|THE GOOD, THE DAB AND THE UGLY: Pitso Mosimane|
"WHEN WE PLAY LIKE THIS, NOBODY IN SOUTH AFRICA CAN LIVE WITH US. NOBODY ON THE AFRICAN CONTINENT"
Pitso Mosimane, Mamelodi Sundowns
Saturday was a good day to be South African. A week after Bafana Bafana and the Springboks had let down the nation, after a week where Thuli Madonsela, angry students and cunning politicians had left us reeling, the Lucas Masterpieces Moripe Stadium in Atteridgeville provided more than a little solace.
The first leg of the African Champions League final was not expected to be a massive triumph, a glorious goal-fest. Pitso Mosimane was supposed to ensure his mighty Mamelodi Sundowns did not concede at home against Egyptian giants Zamalek. Nobody expected THREE GOALS from Masandawana. Even in my guise as the White Sangoma I only predicted a 2-0 win, and that felt optimistic.
But surpassing all expectations, Sundowns put the Egyptians, for all their continental pedigree, to the sword. Like the Sphinx, the White Knights had their noses throughly put out of joint.
The first goal, coming after 31 minutes of KaboYellow domination, was an absolute beauty. Hlompho Kekana, one of FOUR South African nominees for the CAF African-based player of the year, did the assisting with a wonderful ball to put the Liberian through.
But it was the wonderfully named Anthony Snoti Laffor, first brought to South Africa by Jomo Sono 11 years ago, who did the finishing. The 31-year-old, for so long an afterthought in the Sundowns strike force, simply rammed the ball home to lift a near-full stadium in to yellow mellow.
With Cuthbert Malajile gone to BidvestWits and his replacement Sibusiso Vilakazi not eligible for Champions League selection, Laffor has grabbed his chances with both hands before and after the ankle injury picked up by Colombian Leo Castro.
Laffor’s strike was followed by Tebogo Langerman’s speculative cross dropping in to the net over El-Shenawy’s desperate grasp before half-time. Few would claim it was shot, but they all count and 2-0 at the break was the least Sundowns deserved for their dominance.
Seconds in to the second half, Percy Tau saw his effort across the face of goal deflected home for a crucial own-goal.
And that was it. Zamalek, awful in the heat and altitude, looked completely unprepared. Their coach complained afterwards about Mosimane moving the kick-off to 3pm when they are used to playing in the evenings.

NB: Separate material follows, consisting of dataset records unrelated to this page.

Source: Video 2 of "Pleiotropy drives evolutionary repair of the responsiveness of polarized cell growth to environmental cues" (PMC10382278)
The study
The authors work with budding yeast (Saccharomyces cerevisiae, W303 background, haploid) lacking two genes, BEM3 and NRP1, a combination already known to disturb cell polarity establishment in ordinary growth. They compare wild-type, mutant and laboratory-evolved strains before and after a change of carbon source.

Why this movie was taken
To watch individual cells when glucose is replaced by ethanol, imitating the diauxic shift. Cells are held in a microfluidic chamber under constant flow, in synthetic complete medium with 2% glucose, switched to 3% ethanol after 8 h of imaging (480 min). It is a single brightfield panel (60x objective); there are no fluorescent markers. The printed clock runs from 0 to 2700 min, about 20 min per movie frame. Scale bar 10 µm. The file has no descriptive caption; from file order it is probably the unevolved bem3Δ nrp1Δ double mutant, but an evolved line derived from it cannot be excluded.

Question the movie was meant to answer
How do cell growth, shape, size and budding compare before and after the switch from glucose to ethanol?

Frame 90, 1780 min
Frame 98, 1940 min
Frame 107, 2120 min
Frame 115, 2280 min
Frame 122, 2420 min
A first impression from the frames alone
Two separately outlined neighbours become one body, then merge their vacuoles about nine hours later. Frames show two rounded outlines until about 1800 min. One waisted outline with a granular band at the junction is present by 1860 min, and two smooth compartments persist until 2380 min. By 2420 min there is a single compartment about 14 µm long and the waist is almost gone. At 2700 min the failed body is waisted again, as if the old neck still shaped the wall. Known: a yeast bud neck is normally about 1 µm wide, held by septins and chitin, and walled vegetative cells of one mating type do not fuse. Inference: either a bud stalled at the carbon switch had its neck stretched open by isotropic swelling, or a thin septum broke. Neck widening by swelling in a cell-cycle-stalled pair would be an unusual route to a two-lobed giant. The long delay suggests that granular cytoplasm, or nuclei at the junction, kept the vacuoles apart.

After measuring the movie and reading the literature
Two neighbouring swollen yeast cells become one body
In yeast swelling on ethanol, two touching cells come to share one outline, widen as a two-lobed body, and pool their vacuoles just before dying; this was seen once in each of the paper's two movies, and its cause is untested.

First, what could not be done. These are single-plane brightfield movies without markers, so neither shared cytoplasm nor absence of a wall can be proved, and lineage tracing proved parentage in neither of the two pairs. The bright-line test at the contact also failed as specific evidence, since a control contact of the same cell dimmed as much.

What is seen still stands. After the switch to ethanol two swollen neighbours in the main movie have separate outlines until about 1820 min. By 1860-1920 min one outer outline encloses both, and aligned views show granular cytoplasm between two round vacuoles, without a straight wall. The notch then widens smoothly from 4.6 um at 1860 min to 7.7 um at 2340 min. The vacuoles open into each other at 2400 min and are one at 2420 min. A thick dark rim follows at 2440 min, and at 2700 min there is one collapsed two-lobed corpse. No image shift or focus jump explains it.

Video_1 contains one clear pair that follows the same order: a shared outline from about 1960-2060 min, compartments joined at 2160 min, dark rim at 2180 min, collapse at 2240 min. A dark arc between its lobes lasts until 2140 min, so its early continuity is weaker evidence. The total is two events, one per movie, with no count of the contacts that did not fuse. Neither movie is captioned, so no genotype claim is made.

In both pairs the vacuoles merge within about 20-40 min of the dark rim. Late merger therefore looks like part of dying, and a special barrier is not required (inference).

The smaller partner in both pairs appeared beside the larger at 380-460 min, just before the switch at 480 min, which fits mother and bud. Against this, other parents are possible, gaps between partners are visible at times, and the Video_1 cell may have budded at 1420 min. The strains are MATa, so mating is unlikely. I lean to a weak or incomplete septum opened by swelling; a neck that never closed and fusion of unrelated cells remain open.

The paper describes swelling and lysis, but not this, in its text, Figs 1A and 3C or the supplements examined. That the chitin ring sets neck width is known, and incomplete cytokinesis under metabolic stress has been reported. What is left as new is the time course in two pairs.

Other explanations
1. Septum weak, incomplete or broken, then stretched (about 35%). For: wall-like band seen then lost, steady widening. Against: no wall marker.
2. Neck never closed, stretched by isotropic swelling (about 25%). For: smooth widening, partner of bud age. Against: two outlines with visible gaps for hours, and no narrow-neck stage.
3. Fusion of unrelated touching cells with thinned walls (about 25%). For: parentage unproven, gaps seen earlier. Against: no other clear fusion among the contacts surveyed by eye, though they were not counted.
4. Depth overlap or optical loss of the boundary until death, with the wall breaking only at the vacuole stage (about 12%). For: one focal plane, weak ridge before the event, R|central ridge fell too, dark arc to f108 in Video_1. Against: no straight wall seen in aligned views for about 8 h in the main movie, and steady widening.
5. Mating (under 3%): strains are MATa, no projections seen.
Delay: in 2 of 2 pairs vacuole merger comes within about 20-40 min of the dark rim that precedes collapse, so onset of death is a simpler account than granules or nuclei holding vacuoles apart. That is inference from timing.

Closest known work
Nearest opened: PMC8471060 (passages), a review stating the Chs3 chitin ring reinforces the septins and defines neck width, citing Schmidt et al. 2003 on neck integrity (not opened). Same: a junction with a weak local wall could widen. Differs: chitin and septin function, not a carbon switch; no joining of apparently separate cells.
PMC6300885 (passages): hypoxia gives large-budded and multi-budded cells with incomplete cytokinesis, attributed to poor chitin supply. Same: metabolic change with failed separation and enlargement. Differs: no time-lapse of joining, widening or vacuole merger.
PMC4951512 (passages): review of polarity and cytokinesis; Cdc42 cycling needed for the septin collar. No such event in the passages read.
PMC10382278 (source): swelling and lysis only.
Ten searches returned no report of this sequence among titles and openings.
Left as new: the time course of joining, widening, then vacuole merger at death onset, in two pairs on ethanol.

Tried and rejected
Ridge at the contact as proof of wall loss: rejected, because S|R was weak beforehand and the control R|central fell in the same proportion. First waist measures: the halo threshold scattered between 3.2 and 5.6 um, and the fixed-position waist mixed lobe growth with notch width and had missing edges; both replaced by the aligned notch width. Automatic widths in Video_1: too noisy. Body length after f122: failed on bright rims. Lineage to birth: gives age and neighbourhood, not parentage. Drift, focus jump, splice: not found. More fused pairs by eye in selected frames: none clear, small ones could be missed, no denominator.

But that’s the point of continental football: make the away trip as grim as you can. Zamalek produced some sort of fight back in the second half, knowing an away goal could change the complexion completely.
But even the highly-rated Basem Morsy couldn’t manage it, shackled as he was by Wayne Arendse, who might have pulled the 24-year-old out of his pocket at the final whistle, such was his iron grip on the Egyptian striker.
Pitso, who laughed afterwards when he was asked if he'd take a job in Egypt, was in top form: "Toe-to-toe we are strong. We'll play the same way in Egypt. They can't deal with it. Nobody on the continent can deal with us when we play like this. But we must keep our feet on the ground.
“I don't like the celebrations happening today today but it's a one-off. The players must enjoy it. We are copying Orlando Pirates, they are the best team in South Africa, we are just behind them.”
Looking at the colourful KaboYellow concrete bowl, where the atmosphere was humming, he grinned: "We've never had this. The crowd. The yellow. It's okay for players to enjoy it. When Sundowns plays like this, not easy for any team.
"I've been in football for long. We have the advantage, we scored the goals but IT'S NOT OVER.”
Beg to differ Pitso. No away goal conceded. Three scored. Zamalek need a miracle of dodgy referees, lasers and riots to get close. Or Gavin Hunt of course!